Antiderivative of $\frac{1}{1+\sin {x} +\cos {x}}$

Question

How do we arrive at the following integral

$$\displaystyle\int\dfrac{dx}{1+\sin {x}+\cos {x}}=\log {\left(\sin {\frac{x}{2}}+\cos {\frac{x}{2}}\right)}-\log {\left(\cos {\frac{x}{2}}\right)}+C\ ?$$

Answer 1

You can use the standard substitution \begin{align} u=\tan{\frac{x}{2}} \end{align} Then \begin{align} \sin{x}=\frac{2u}{1+u^2}\\ \cos{x}=\frac{1-u^2}{1+u^2}\\ dx=\frac{2}{1+u^2}du\\ \end{align} You will end up with a rational function as an integrand. Use partial fractions to integrate then.

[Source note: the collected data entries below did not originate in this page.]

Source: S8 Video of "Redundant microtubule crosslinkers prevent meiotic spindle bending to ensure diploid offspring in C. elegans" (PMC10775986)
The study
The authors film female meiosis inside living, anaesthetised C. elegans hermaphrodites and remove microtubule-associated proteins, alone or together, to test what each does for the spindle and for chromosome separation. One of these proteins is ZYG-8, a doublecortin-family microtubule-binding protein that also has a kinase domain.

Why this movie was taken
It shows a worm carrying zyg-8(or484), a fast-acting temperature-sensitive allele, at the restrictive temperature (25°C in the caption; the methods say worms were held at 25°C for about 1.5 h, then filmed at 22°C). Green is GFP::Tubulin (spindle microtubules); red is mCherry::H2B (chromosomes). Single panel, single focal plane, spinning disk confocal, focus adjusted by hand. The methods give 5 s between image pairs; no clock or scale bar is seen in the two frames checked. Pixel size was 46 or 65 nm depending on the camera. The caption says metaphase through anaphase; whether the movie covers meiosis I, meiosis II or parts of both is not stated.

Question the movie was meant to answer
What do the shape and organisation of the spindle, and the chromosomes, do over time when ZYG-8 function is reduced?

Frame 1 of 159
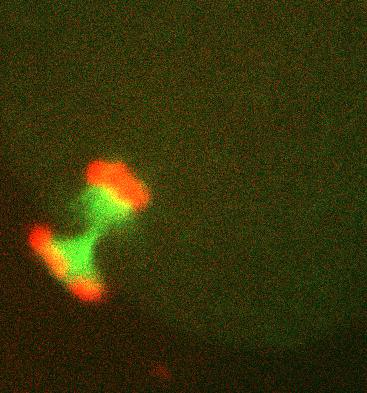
The C. elegans oocyte is completing a chromosome division, probably anaphase I, because the two H2B-marked chromosome sets are already well apart and tubulin-rich microtubules fill the space between them. Oocytes lack centrosomes, so microtubules form around the chromosomes and motors and crosslinkers sort them into two poles. In normal anaphase, the spindle shortens against the cortex, then microtubules between the chromosome sets lengthen and slide, pushing the sets apart. One set is discarded in a polar body. After meiosis I, the retained set must build a second spindle.

The outer set lies flat against the cortex, where the faint cytoplasmic signal of the egg falls away, while the inner set faces it as a broad plate. Microtubules fan out beneath each set but narrow to a thin stalk between them, probably because the polar body's contractile ring is squeezing the bundle; the ring itself is unlabelled. Little tubulin lies on the far side of either set, as expected for late anaphase in these oocytes.

ZYG-8 binds microtubules and probably stabilises or helps organise them. With its function reduced, this oocyte has still separated two chromosome sets. If this is meiosis I, the next test is whether the inner set can build and hold a bipolar spindle.

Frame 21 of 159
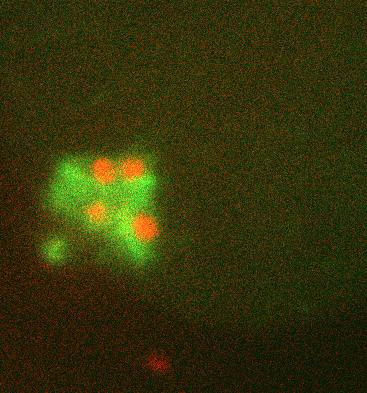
The oocyte is moving from anaphase I into building a second spindle, which supports the earlier meiosis I reading. The retained H2B-marked plate resolves early into round bodies, probably individual chromosomes, each a pair of sister chromatids. Four now lie well apart in this plane, of the six expected. The microtubules between the sets lose their tight stalk, leaving a shrinking tubulin patch near the cortex, probably a remnant of the anaphase midzone or midbody. Meanwhile tubulin spreads from beneath the retained set into a broad mass around and between the chromosomes, probably through new assembly near chromatin and reuse of old microtubules.

The mass has several brighter corners, perhaps nascent poles, but no clear two-pole axis, and the chromosomes are not aligned. Wild-type oocytes also pass through a multipolar stage, so this is not yet a ZYG-8 defect. The outer set blurred and left the focal plane, so its fate is unknown.

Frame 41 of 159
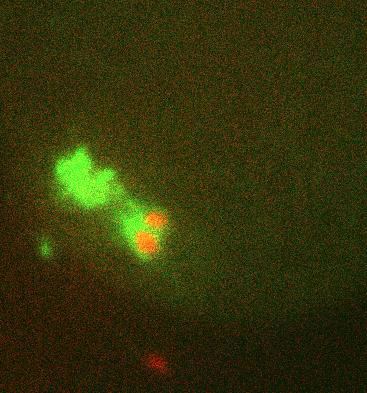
The oocyte's multipolar microtubule array is consolidating into two unequal clusters, but it is not yet a spindle with chromosomes aligned between two poles. The array first keeps its several corners. Its cortex-side arm then shortens and the middle thins, until a dense, lobed microtubule cluster is joined to a smaller one only by weak tubulin signal. Motors and crosslinkers are probably gathering scattered bundles into local foci, while too few stable bundles link them.

Two H2B-marked bodies sit on the outer side of the smaller cluster; those beside the larger one fade from view, probably by leaving the focal plane, so it may not be chromosome-free. This is unlikely to be anaphase II, because no aligned plate came first.

Weak mid-spindle connections would fit reduced ZYG-8 function, but a tilted spindle or a passing assembly stage could look similar in one plane. The midzone or midbody remnant keeps shrinking, consistent with microtubule disassembly after anaphase I.

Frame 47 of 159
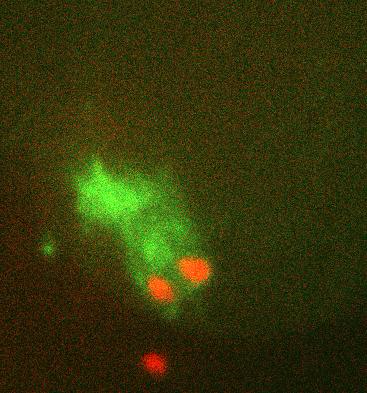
The oocyte's microtubules still form one long array, with whole chromosomes gathered at its two ends instead of aligned in the middle. As the focal plane shifts, four H2B-marked bodies come into view around the larger tubulin cluster, then fade as the pair at the far end returns. Four plus two matches the six sister pairs expected after meiosis I. This is probably an uneven split of unseparated chromosomes, since anaphase II should give six at each end, although other planes could hide more.

Broad tubulin signal spans the gap in the deeper and shallower planes, so the earlier weak connection was partly a focus effect. The two groups move apart: the far pair ends about 30% farther from two of the four within 15 s, and the gap still grows slightly while all six are in one plane. So the array probably lengthens, although tilt could exaggerate this. ZYG-8 loss is known to give over-long oocyte spindles and excess outward force (PMC11398696), which fits sliding that carries chromosomes apart with the ends.

Up to three small tubulin-free H2B bodies lie outside the egg. One was already there in the first frame, before the outer anaphase set had been cut off, so they are not first polar body chromosomes; they are probably sperm nuclei or other maternal nuclei.

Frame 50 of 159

Edit: The evalaution of this integral isn't too tedious after all. Turns out that the $u^2$ terms cancel so we are left with a linear denominator. \begin{align} \int\frac{dx}{1+\sin x+\cos x} &=2\int\frac{du}{1+u^2+2u+1-u^2}\\ &=\log(1+u)+c\\ &=\log\left(1+\tan{\frac{x}{2}}\right)+c\\ \end{align}

Answer 2

$$1+\cos x=2\cos^2\frac x2$$

$$1+\cos x+\sin x=2\cos^2\frac x2+2\sin\frac x2\cos\frac x2=2\cos\frac x2\left(\sin\frac x2+\cos\frac x2\right)$$

$$=\sqrt2\cos\frac x2\cos\left(\frac\pi4-\frac x2\right)$$

For numerator, $$\cos\frac\pi4=\cos\left[\frac x2-\left(\frac\pi4-\frac x2\right)\right]$$

Answer 3

Hint :

Rewrite the integrand as \begin{align} \frac{1}{1+\color{blue}{\sin x}+\color{red}{\cos x}}&=\frac{1}{\sin^2\frac x2+\cos^2\frac x2+\color{blue}{2\sin\frac x2\cos\frac x2}+\color{red}{\cos^2\frac x2-\sin^2\frac x2}}\\ &=\frac{1}{2\cos\frac x2\left(\sin\frac x2+\cos\frac x2\right)}\\ &=\frac{\sin\frac x2}{2\cos\frac x2}+\frac{\cos\frac x2-\sin\frac x2}{2\left(\sin\frac x2+\cos\frac x2\right)}. \end{align} Then use $$ \int\frac{f'(x)}{f(x)}\ dx=\ln\left|f(x)\right|+C. $$ I think this way will obtain a shorter way than a standard Weierstrass substitution.

Answer 4

Another way :

\begin{align} \int\frac{1}{1+\color{blue}{\sin x}+\color{red}{\cos x}}\ dx&=\int\frac{1}{\sin^2\frac x2+\cos^2\frac x2+\color{blue}{2\sin\frac x2\cos\frac x2}+\color{red}{\cos^2\frac x2-\sin^2\frac x2}}\ dx\\ &=\int\frac{1}{2\cos\frac x2\left(\sin\frac x2+\cos\frac x2\right)}\ dx\\ &=\int\frac{1}{2\cos^2\frac x2\left(\tan\frac x2+1\right)}\ dx\\ &=\int\frac{\frac12\sec^2\frac x2}{1+\tan\frac x2}\ dx\\ &=\int\frac{d\left(\tan\frac x2\right)}{1+\tan\frac x2}\\ &=\ln\left|1+\tan\frac x2\right|+C, \end{align} then use trigonometric identity: $\displaystyle\color{blue}{\tan\frac x2=\frac{\sin\frac x2}{\cos\frac x2}}$ and will, of course, obtain the desired answer.